This folder contains the data and code behind the article: A breakdown of the 1,740 honorary degrees Penn has granted in the last three centuries
To see full lists of honorary degree recipients and their genders, follow the links below. Harvard's data does not reflect all of their honorary degree recipients; their page only has complete information since 1990.
| School | File | Website |
|---|---|---|
| Penn | genders_penn_clean.csv | Penn's Honorary Degrees |
| Harvard | genders_harvard_clean.csv | Harvard's Honorary Degrees |
| Brown | genders_brown_clean.csv | Brown's Honorary Degrees |
The data was scraped from each University's relevant honorary degrees website using scraper.py.
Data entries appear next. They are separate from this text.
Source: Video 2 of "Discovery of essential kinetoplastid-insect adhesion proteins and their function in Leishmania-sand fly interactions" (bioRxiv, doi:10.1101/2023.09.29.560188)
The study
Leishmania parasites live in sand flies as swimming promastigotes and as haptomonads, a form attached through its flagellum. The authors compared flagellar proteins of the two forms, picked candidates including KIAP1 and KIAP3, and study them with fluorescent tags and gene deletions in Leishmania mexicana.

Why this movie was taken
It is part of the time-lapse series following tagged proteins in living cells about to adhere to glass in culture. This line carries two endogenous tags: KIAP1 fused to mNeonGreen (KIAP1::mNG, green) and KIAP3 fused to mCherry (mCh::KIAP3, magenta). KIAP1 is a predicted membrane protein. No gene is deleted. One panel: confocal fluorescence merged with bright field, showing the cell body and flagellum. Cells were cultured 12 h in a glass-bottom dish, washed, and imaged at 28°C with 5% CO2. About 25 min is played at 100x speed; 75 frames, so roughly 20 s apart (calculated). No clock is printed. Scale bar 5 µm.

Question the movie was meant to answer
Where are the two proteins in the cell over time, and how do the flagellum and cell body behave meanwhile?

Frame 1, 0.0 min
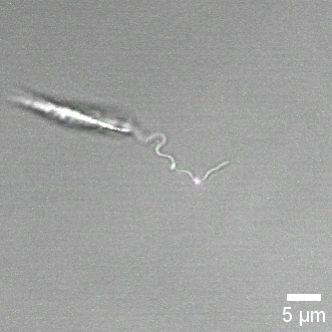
Leishmania promastigotes swim with a single flagellum that emerges from a pocket at the anterior end of the cell body and pulls the cell forward, driven by dynein along its axoneme. In the sand fly, and on glass in culture, some promastigotes become haptomonads. Their flagellum is shortened and enlarged, and its membrane is held to the surface by a dense plaque linked to internal filaments; in mature haptomonads KIAP1 and KIAP3 both lie in that plaque [PMC13416946]. This movie asks where the two proteins sit as one cell moves toward adhesion; with no gene deleted, it shows their normal behaviour but cannot test whether they are needed.

The cell still has promastigote form: a slender body roughly 18 µm long and a long, undulating flagellum of about 20 µm, so large-scale shortening is not evident. The flagellum is already specialised locally, however. mCh::KIAP3 is concentrated in one small spot, where KIAP1::mNG appears to overlap it. The flagellum bends sharply there and continues almost 6 µm beyond, so the spot is not at the tip. It is probably an early contact with the glass, although one frame cannot show anchoring. About 4 µm nearer the body the flagellum carries a second irregularity, a small bright swelling without obvious KIAP3. It is probably a local deformation of the flagellar membrane, which other adhering promastigotes show as they probe a surface [PMC10195081].

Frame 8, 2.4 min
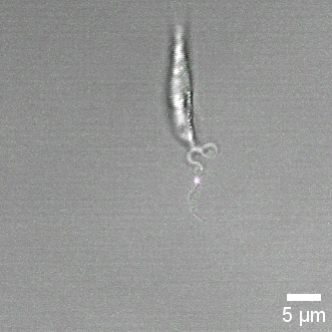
The flagellum is held to the glass at the KIAP3 spot, and the cell now moves around that point. The mCh::KIAP3 spot, with KIAP1::mNG still apparently overlapping it, stays in place while the body swings one way, back, and then further round, about 70° from its starting angle. This strongly supports the earlier guess of an adhesion point. It also suggests that a small contact can resist the forces of a beating flagellum, probably through links from the membrane to the internal skeleton.

The axoneme remains active on both sides: the distal segment sweeps freely, and the proximal segment buckles into a closed loop by 1.4 min. That looping brings the anterior end from about 12 to 5 µm from the spot, so most of the approach comes from folding, with no clear evidence yet of disassembly. The contact may also be starting to shift along the flagellum. The swelling on the proximal side comes from about 4 to 2 µm from the spot by 2.0 min, while the distal segment lengthens slightly, from 5.7 to about 6.6 µm. At 2.0 min the swelling shows more KIAP1::mNG than mCh::KIAP3, the first hint that the two proteins are not always together. The body looks broader from 1.4 min, but rolling or a focus change could explain this.

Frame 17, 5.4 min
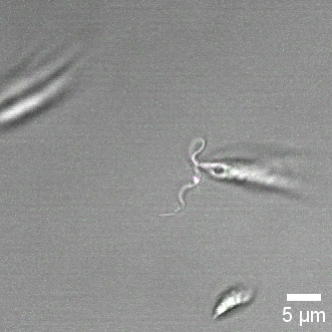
The flagellum now passes through its fixed contact: the spot holds its place on the glass while the flagellum beyond it lengthens steadily, from about 6.6 µm to 7.6 µm at 3.4 min, 8.7 µm at 4.4 min and 9.6 µm at 5.1 min. The swelling that lay on the body side reaches the spot at about 3 min and from 4.1 min sits just beyond it. The two changes agree in direction and size, so the contact has moved about 4 µm toward the base since the start. In other adhering promastigotes the attachment region likewise appears to slide along the flagellum [PMC10195081]. Whether membrane slides or new proximal membrane attaches as distal membrane lets go cannot be told here.

The body swings back and forth, then after 4.1 min turns roughly 130° within about 1.3 min, yet the spot keeps its grip. A neighbour passes beside the body at about 4.4 min, so a push or flow could have added to the turn. The anterior end is now only about 2 µm from the spot; the persistent proximal loop explains most of that approach.

The swelling looks richer in KIAP1::mNG than in mCh::KIAP3 at 4.4 min, so KIAP1 may gather in deformed membrane beside the contact, although the signal is faint. The posterior body leaves focus, suggesting that it tilts relative to the glass. The dark oval near its anterior end is probably the contractile vacuole or flagellar pocket.

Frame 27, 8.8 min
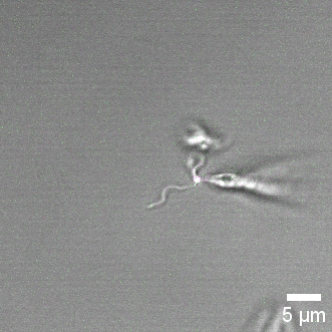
The flagellum stays pinned at the KIAP3 spot, and its proximal part now folds back so that the cell body is held close to the contact. The body ranges over about 90° between 6.1 and 8.4 min before returning near its 5.4 min angle, yet the spot does not move, even when a neighbour lies across it at 8.4 min. From about 6.8–7.1 min, the two limbs of the proximal loop converge at the spot instead of crossing beside the anterior end, which stays only 1–2 µm away. Two stretches of flagellum, one near the base and one about 10 µm further out, therefore now meet at the same place on the glass.

Faint mCh::KIAP3 signal now seems to continue from the spot toward the anterior end. Perhaps the proximal membrane is gaining KIAP3 as it nears the glass, an early step in moving adhesion toward the base, but crossing flagellar segments could also add up to this signal. KIAP1::mNG is clearest away from the spot: in the swelling beside it at 6.4 min, then in a blob within the loop, brightest at 8.4 min. It is too faint to follow continuously, and whether this blob is the same swelling is uncertain.

The distal segment keeps its 9–10 µm length and still bends, so shortening is not supported and the earlier shift through the contact has paused. The loop looks smaller at the end, but a neighbour beside it and a tilt out of focus could explain that.

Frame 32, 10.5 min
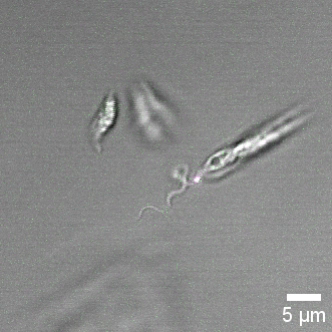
The grip on the glass now lies near the flagellum's base, and the former loop hangs beyond it. The change is abrupt. At 9.5 min the loop's stalk and the free tail still both start at the KIAP3 spot; one frame later, at 9.8 min, only one short strand, about 2 µm long, runs from the spot to the loop, whose crossing lies clear of it, with the free tail continuing beyond. The path now appears to be body, spot, loop, tip, so calling the loop purely proximal no longer fits.

Since the spot began about 15 µm along the flagellum from the body, adhesion has passed to proximal membrane at the same place on the glass. The loop leaves the spot with its size little changed, which favours sudden release of the older distal contact, with the proximal one holding, over 10 µm of flagellum sliding through within 20 s. A neighbour streaks across the spot and loop at 9.5 min and may have tugged the distal strand free.

Faint mCh::KIAP3 flanks the spot on both strands, which fits recruitment to proximal membrane; KIAP1::mNG remains too weak to separate at the spot. The body swings about 50° without dislodging it. The flagellum still bends and remains long, so the grip has reached the base without clear shortening.

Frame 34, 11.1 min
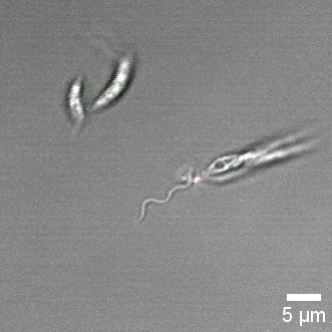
The short attachment near the flagellum's base now acts as a pivot for the whole cell. The body swings about 50° one way by 10.8 min and then most of the way back, while the mCh::KIAP3 spot stays fixed and the anterior end remains 1–2 µm from it.

At 10.8 min the loop swings out clear of the body on a short stalk of two closely crossed strands, one apparently leading from the spot and the other continuing into the free tail. This supports the earlier reading that the loop lies beyond the grip. Its smaller appearance at 11.1 min is probably tilting out of focus, not resorption, because the tail still reaches about 10 µm from the spot and keeps bending.

Faint mCh::KIAP3 still extends from the spot toward the body and briefly along the distal strand, so the contact may be slightly elongated, but it has not clearly grown. KIAP1::mNG cannot be separated from background.

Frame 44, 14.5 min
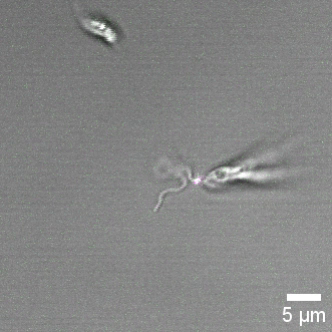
The flagellum keeps its grip near the base, and the cell body pivots on it like a tethered rod. The body turns slowly through about 30° until 12.2 min, then swings back and forth between almost every pair of frames, through widening arcs of roughly 20 to 50°, while the KIAP3 spot stays put. The contact therefore allows rotation but resists displacement. With 20 s between frames, the true rhythm may be faster than it looks. Axonemal bending probably drives much of the swinging, although a neighbour passing at 12.2 min may have contributed flow.

The loop is sharply visible again in most frames from 11.8 to 14.2 min, about 3 µm across, with a single strand linking it to the spot. This confirms that it lies beyond the grip and had not been resorbed; it drops out of focus during some swings and again at 14.5 min. The free tail keeps bending, with no clear shortening. A small knob, greenish with KIAP1::mNG in some frames, now stands on the tail side of the loop's neck, about 8 µm from the tip. That matches the position of the early membrane swelling, so it may be the same structure.

mCh::KIAP3 remains concentrated in the spot, with faint signal on the adjoining strands. The anterior end almost touches the spot in some swings and draws back to about 1 µm in others. The body looks alternately narrow and broad, with a forked posterior, probably from rolling and tilting rather than lasting remodelling.

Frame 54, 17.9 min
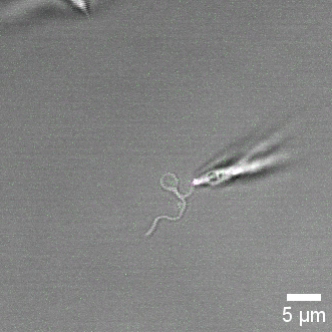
The grip now lies where the flagellum emerges from the cell body. At 14.5 min a gap of about 1 µm still separated the KIAP3 spot from the anterior end; by 15.2 min the tapered end meets the spot, and the gap no longer reopens as the body swings. The spot has stayed in place to within about half a micrometre, so the cell has been drawn onto its anchor, although rolling or tilting could help close so small a gap.

The whole exposed flagellum now swings beyond the grip, often changing direction between frames, while the body pivots through about 45°. A neighbour crossing the body at 16.2 min fails to dislodge it. The loop keeps its roughly 2.5 µm width and narrow neck as it swings, so its strands are probably twisted or stuck together. With the 10 µm tail intact, adhesion has clearly come before any shortening.

mCh::KIAP3 is strongest at the contact and trails faintly for 1–2 µm into the tapered anterior tip, as if the protein also lines the flagellum where it leaves the cell. KIAP1::mNG shows as specks on the loop at 16.9–17.2 min and at the knob beside the loop's neck at 17.9 min. These may be a pool outside the contact, but each is brief and faint.

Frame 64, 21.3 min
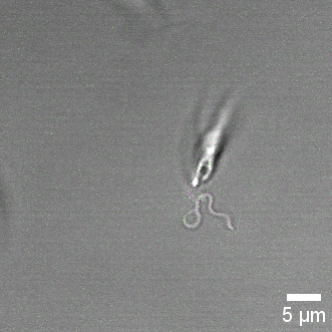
The cell stays anchored where its flagellum emerges, and the grip still acts as a pivot. The body turns about 70° by 18.6 min and reaches about 110° from its starting angle at 19.3 min, with a neighbour close by, then returns about 50° within the next 20 s. The contact marked by mCh::KIAP3 does not shift. After 19.6 min the body swings only within about 25°. The smaller swings could mean the cell is settling, but similar pauses came before.

The free flagellum changes shape between frames, with its narrow-necked loop and bending tail intact. The tail still measures roughly 9–10 µm along its curves, so there is no convincing disassembly. The link to the grip fades at 21.3 min, probably because it lifts out of focus, not because it has broken.

The most consistent KIAP1::mNG signal now lies inside the cell's anterior end, around the clear oval 3–4 µm behind the contact. It is present in most frames from 18.9 min, exceeds the mid-body, and is stronger than over the preceding minutes. The oval is either flagellar pocket or contractile vacuole; a membrane protein there could be on its way to the flagellum through the pocket, though a change in tilt could also have brought it into focus. mCh::KIAP3 instead speckles the link at 19.6 min and lies just beyond the contact at 21.3 min, where bright-field brightness partly masks the spot.

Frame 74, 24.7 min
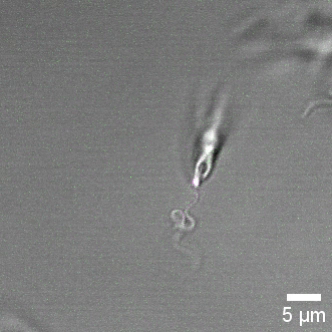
The cell is held by its KIAP3 contact to the end of this interval, and that contact still lets it rotate. A neighbour passes against the body at 22.0 min. The body then swings about 40° by 22.3 min and drifts back slowly over the next two minutes, while the spot stays fixed where the flagellum emerges.

The link from the spot to the free flagellum is clear again and speckled with mCh::KIAP3, supporting the view that it had only left focus. The free flagellum still swings from side to side. Its loop keeps its shape until 24.0 min, bunches up out of focus at 24.3 min, then appears as two small loops at 24.7 min, probably because the flexible tail has folded across it. The tail persists beyond, partly out of focus, so this is not shortening.

KIAP1::mNG around the anterior oval is at its strongest so far: averaged over these minutes it clearly exceeds the mid-body and the background, while KIAP3 stays with the contact and link. The two proteins therefore differ in where they are found as well as sharing the early contact. KIAP1 may be collecting at the flagellar pocket, where membrane proteins enter the flagellum, but a contractile vacuole or a change in tilt remains possible. Over nearly 25 min, adhesion reached the flagellar base without visible disassembly, so the cell has not acquired the full haptomonad form.

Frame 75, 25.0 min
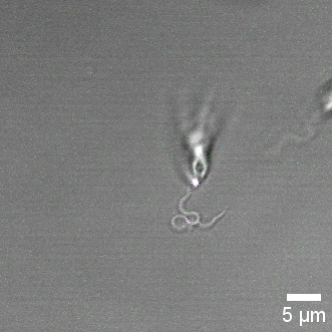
The cell ends the movie still anchored by its KIAP3 contact where the flagellum emerges. The mCh::KIAP3 spot has not moved, while the body turns only about 15° and its posterior half blurs further, probably because it tilts away from the glass. Other cells turn fully upright only as adhesion matures [PMC10195081], so this is at most a beginning.

Almost the whole free flagellum now lies in focus, giving the best check on its length. It runs from near the spot through two adjoining loops to a clear tip, roughly 20–25 µm along its curves. This strongly argues against shortening so far. The tail has swung about 90° or more in 20 s, so its axoneme probably still beats, although flow from a passing cell could contribute. Both loops persist, which fits a second coil formed as the tail crossed itself.

mCh::KIAP3 is much weaker on the link than at 24.7 min, so signal there is intermittent, with no steady spread. KIAP1::mNG around the anterior oval is faint in this single frame, where the body is tilting, so the frame adds little to the pool seen there over the preceding minutes.

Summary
*Leishmania* promastigotes can anchor to a surface through a small patch of flagellar membrane, probably linked to the internal skeleton. At 0.0 min this cell already had a KIAP3-rich spot almost 6 µm from the flagellar tip. The spot stayed put on the glass, to within about half a micrometre, while the body swung around it, so it behaves as an adhesion site. The contact then moved toward the base in two ways. From 0 to 5 min the flagellum beyond it grew gradually from 5.7 to 9.6 µm, and a membrane swelling on the body side passed to the far side. Meanwhile the proximal flagellum folded into a loop and brought the anterior end within about 2 µm. By about 7 min both limbs of the loop met at the spot; between 9.5 and 9.8 min the outer strand let go, leaving the loop beyond a grip near the base. From 15.2 min the grip lay where the flagellum emerges, and it held to 25.0 min despite repeated swings and passing neighbours. The free flagellum kept bending and did not shorten: at least 20 µm at both start and end. Adhesion therefore reached the base before any evident shortening, and the full haptomonad form was not seen.

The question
The movie answers partly. mCh::KIAP3 is clear: it is concentrated at one spot, fixed on the glass, first on the distal flagellum (0.0 min) and finally at its base (15.2–25.0 min). Weaker signal on adjoining strands is intermittent (8.8, 11.1, 21.3 min). KIAP1::mNG appears to overlap the spot early (0.0–2.4 min), but afterwards bright-field contrast hides it there. Away from the spot it shows briefly in the membrane swelling and loop (2.0, 4.4, 8.4 min), and more consistently around the anterior oval, strengthening from 18.9 min. That oval is flagellar pocket or contractile vacuole. The behaviour is clear: the flagellum folds, its grip shifts toward the base, and the body pivots on it while the free part moves. The molecular step behind the shift is not resolved, and with no deletion, the movie cannot show that either protein is needed. Other work finds both in the mature adhesion plaque and essential for adhesion [PMC13416946].

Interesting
1. The contact shifted about 15 µm along the flagellum while staying at one place on the glass, first gradually, then by an abrupt release within 20 s as a neighbour passed. Sliding of the attachment has been described in other cells [PMC10195081]; here a loop seems to bring a proximal stretch to the same site, and the distal one then lets go. I am fairly sure of the sequence, unsure whether the early phase is sliding or continual reattachment. Faster TIRF imaging, with photobleached marks on a tagged axoneme, would distinguish them.

2. KIAP1 signal strengthened around the anterior oval as the grip reached the base, while KIAP3 stayed with the contact. New KIAP1 may collect at the flagellar pocket on its way into the flagellum. Confidence is low to moderate, because the body also changed tilt and the signal is faint. Separate fluorescence channels in three dimensions, with a flagellar pocket marker and photobleaching, would test it.

3. The loop kept a narrow neck from about 12 to 24 min despite vigorous swinging. Flagellar membrane may stick to itself, perhaps through the same adhesive components, or the strands may simply be twisted. In other cells looped membrane fuses later, when the flagellum shortens [PMC10195081], so early sticking could prepare for that. Confidence is low. Electron microscopy of looped flagella, and loop counts in KIAP deletion lines, would help.

We chose to also gather data from Harvard and Brown because, of the other schools in the Ivy League, those two had the most data and also the sites most friendly to web scraping.
After scraping the data and cleaning up names, we wrote gender.py to discern the recipients' genders by using two different Python modules, Gender Guesser and Genderizer. If both modules agreed on the recipient's gender, we kept that gender. Otherwise, we confirmed the recipient's gender manually.
To find gender breakdowns at over different time periods, we wrote breakdown.py, which takes in the school's name and optionally a start year, or a start year and end year.
For example, running python breakdown.py penn 1990 returns data on Penn from 1990 to present, whereas running python breakdown.py penn 1990 1999 returns data from 1990 through 1999.
Finally, over_time.py calculates the percentage of female and male recipients for all years in the input CSV. This script only works for Penn and Brown, since Harvard doesn't have complete data before 1990.
The visualizations for this project were made with C3.js, and the code can be found in charts.js.